Toprağı sıkıştırıp, arkamı dönmüştüm ki dün havada uçuşan o
beyaz poşetin aynısını mezarın ayak ucunda gördüm. Sıradan bir poşetti ama
üstünde yine Alman marketin logosunun olması biraz rastlantıdan öte değil miydi? O poşet içinde bir ruh varmışcasına, adeta cenazeyi takip ediyormuş gibi uçup
buraya mı gelmişti yani? Poşetin içinde ne vardı. Bedensel ölümle, toprağa
kavuşma arasında vücudundan kurtulup, kendi cenazesini izleyen bir genç kızın
ruhu mu?
O poşet genç kızın ruhunun kendini
son kez bürünüp görünür olduğu bir tür ruh poşeti miydi? Ürperdim.
Acaba beynim fazla mesaimi yapıyor, yaratıcılığım yine
rastlantı adacıklarını birleştirerek hayalden gerçeğe geçecek bir köprü yapıp bu
öyküyü mü yaratıyordu? Bilemiyordum.

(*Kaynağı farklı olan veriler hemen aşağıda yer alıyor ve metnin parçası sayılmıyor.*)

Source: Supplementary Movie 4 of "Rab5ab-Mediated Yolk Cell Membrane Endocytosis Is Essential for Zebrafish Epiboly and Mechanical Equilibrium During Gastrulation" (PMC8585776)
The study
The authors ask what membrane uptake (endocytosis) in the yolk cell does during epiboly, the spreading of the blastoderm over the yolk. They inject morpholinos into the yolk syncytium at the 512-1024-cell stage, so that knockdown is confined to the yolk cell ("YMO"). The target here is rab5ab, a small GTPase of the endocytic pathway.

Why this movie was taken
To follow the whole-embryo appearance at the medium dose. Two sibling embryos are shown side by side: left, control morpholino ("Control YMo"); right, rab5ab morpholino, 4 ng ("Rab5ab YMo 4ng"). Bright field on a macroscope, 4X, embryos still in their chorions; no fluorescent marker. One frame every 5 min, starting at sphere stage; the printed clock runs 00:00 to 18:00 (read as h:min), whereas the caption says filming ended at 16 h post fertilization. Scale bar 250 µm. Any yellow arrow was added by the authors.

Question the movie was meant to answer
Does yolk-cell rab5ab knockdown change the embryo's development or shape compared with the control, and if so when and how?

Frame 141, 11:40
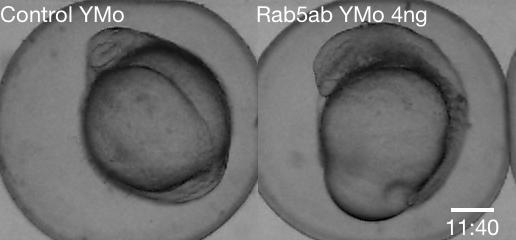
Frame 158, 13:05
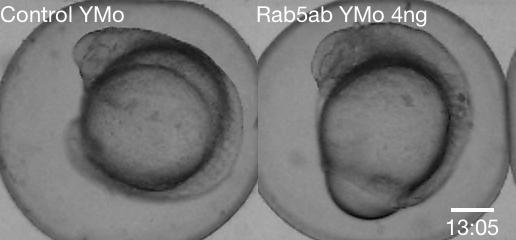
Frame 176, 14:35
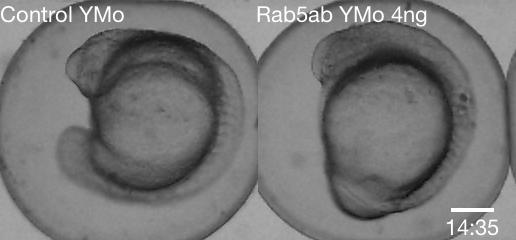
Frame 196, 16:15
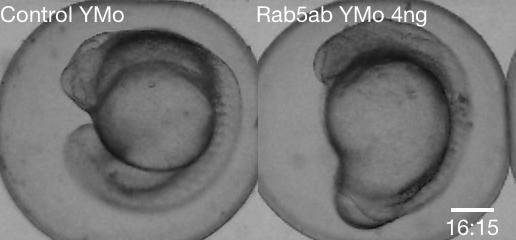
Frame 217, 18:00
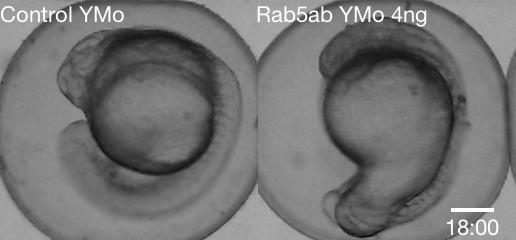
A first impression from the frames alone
Possible very late cover of the bare yolk, hours after the control's tailbud patch appears. Seen: until about 13:05 the vegetal lobe is pale and smooth, with a heavy refractile rim like the bare yolk at 00:00, and a crease sets it off. From about 13:20 to 15:25 the crease becomes a tented fold, fine streaks cross the lobe, the rim becomes less uniform and the flank nick is smoothed away. Established: control closure belongs near the time its tailbud patch appears here, about 06:00. Inference: epiboly in this embryo may be very slow rather than arrested, and may finish during segmentation when no normal embryo does so. Tail outgrowth could be pulling the last tissue over. If so, the medium dose slows membrane removal without blocking it. Compression of still-bare yolk by the growing tail would look similar.

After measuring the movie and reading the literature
Knockdown embryo keeps slowly covering yolk, closure unproven
In one zebrafish embryo with rab5ab knocked down in the yolk, what looks like the tissue edge kept creeping over bare yolk for hours after the control had closed, but then stopped gaining, and a lens-shaped opening seems to remain near the end of the film.

The question was whether a yolk lobe left bare by yolk-cell rab5ab knockdown is finally covered hours late. Only one embryo can address it, with no membrane marker. The decisive tests, a surface-cell label and a tail-outgrowth block, cannot be run here. The test that could be run speaks against completion.

What is seen. In the 4 ng embryo the vegetal yolk stays smooth and dark-rimmed, with two visible margins, a nick on the left flank and the tail tip on the right. From about frame 141 an oblique line joins them across the near face. Between frames 141 and 172 it moves toward the lobe rim at about 40 µm/h on the two normals fitted, while the rim is nearly still, so simple squeezing of the lobe does not account for it. The gap falls from about 220 to 75 µm by frame 183. The late event is therefore the later part of a slow process already under way before 13:20.

Does it close? After frame 183 the gap widens, then stays level, as line and rim move together. A lens about 285 µm long remains at frame 205, with remnants to 217. The rim change taken as cover is temporary and returns near its bare depth. Covered control yolk is clearly paler, but in a different view. Against my reading, a faint second streak, late spots in the lens and a pale bulge after frame 200 leave closure possible, and rotation of the embryo is not excluded.

Other movies. Video 9's membrane-labelled medium-dose embryo also keeps advancing: its bare arc falls from 166° to 113° by 12:20. It slows from 8.2 to 4.9°/h and is still open. So 2 of 2 long medium-dose movies advance long after control closure, and 0 of 2 show completion. The 8 ng embryo bursts.

The paper reports a halt at 70% (n = 45), prints this embryo uncovered at 12:00, and shows a labelled 24 hpf embryo with a dark vegetal region, which argues against routine closure. Supplementary Fig. 3 shows the medium-dose embryo open at 09:00. I found nothing on the margin from 12:00 to 18:00. MZcamsap2a mutants, acting upstream of Rab5ab, are delayed yet complete epiboly, so slow-but-not-blocked is a known outcome.

What is left as new is small: in one embryo the opening goes on shrinking well after the stated halt. That the line is the blastoderm margin is inferred. Cause, including any pull by the tail, is untested.

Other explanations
1. The margin is stalled, and tail extension and lobe deformation change the view. About 25%. For: the paper reports a halt at 70% and the Movie 7 caption an EVL stall; Video 9 is decelerating; the lobe bends; the tail-side arc end moves most; after f184 line and rim move together. Against: in f141-172 the line moves 38-41 µm/h while the rim is nearly still, so simple compression does not account for it. Embryo rotation is not excluded.

2. Complete late closure, by or soon after the end. About 15%. For: a faint second streak runs to the rim at f183-192; extra lines and spots appear in the lens at f209-217; a pale bulge appears beside the lobe from f200. Against: lens persists, gap plateaus, rim depth returns near bare, and the paper's labelled 24 hpf embryo has a dark vegetal region.

3. The line is a fold in already covered tissue, with closure before 12:00. About 5%. Against: the bare-like arc is still 59-64° at f140-148, though rim darkness is a weak cue.

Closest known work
Nearest: PMC8585776 (source, opened): same embryo, same delay, stated as a halt at 70% with an open back. Left as new: the opening in this one embryo goes on shrinking after 12:00, then plateaus.
- PMC12912265 (opened, passages): MZcamsap2a, upstream of Rab5ab, gives elongated embryos, less macropinocytosis and a 1-1.5 h delay, yet epiboly completes. Same: slowed, not blocked. Differs: far shorter delay, completion reported.
- PMC7515633 (opened, passages): nsdhl morpholino at the 1k-cell stage arrests at 95% epiboly (11/11). Same: nearly complete stop. Differs: scored at control bud stage, not through segmentation.
- PMC2652113 (opened, passages): betty boop, a yolk-cell role, rapid constriction and bursting at 50%. Differs in outcome.
- PMC3907431 (killifish split axis; search abstract only, not opened).

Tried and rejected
- Rim darkness as a marker of cover: only a modest drop under known cover, in a different view.
- Rim-radius and half-width maps: dominated by lobe shape and the chorion.
- Dark-arc ventral end as the margin: it does not match the nick. Arc values from f180 are unsafe because the rim blurs.
- Normal through (345,195) after f203: the rim tracker jumps to the edge (232 µm); discarded.
- Video 7 margin tracking: edge positions scatter (71 to 161 px, wide quartiles), so it gives no evidence on stalling.
- Chord by hand, uncertain by about 3-4 px. Video 9 angles lie under drawn arrows and are approximate.

Gümrük yakın olduğu için çevrede çok sayıda TIR vardı. Pek olasıydı ki
şoförler Almanya’da iken erzak aldıkları poşeti içindekiler bitince özensizce
sağa sola bırakıyordu. Uçup konan aynı poşet değil sadece bir benzeriydi.
Gökten bir poşet uçtu ve düştü. Hangisine inanacağına karar
vermek bana ve sabırla bunu okuyan sizlere kaldı.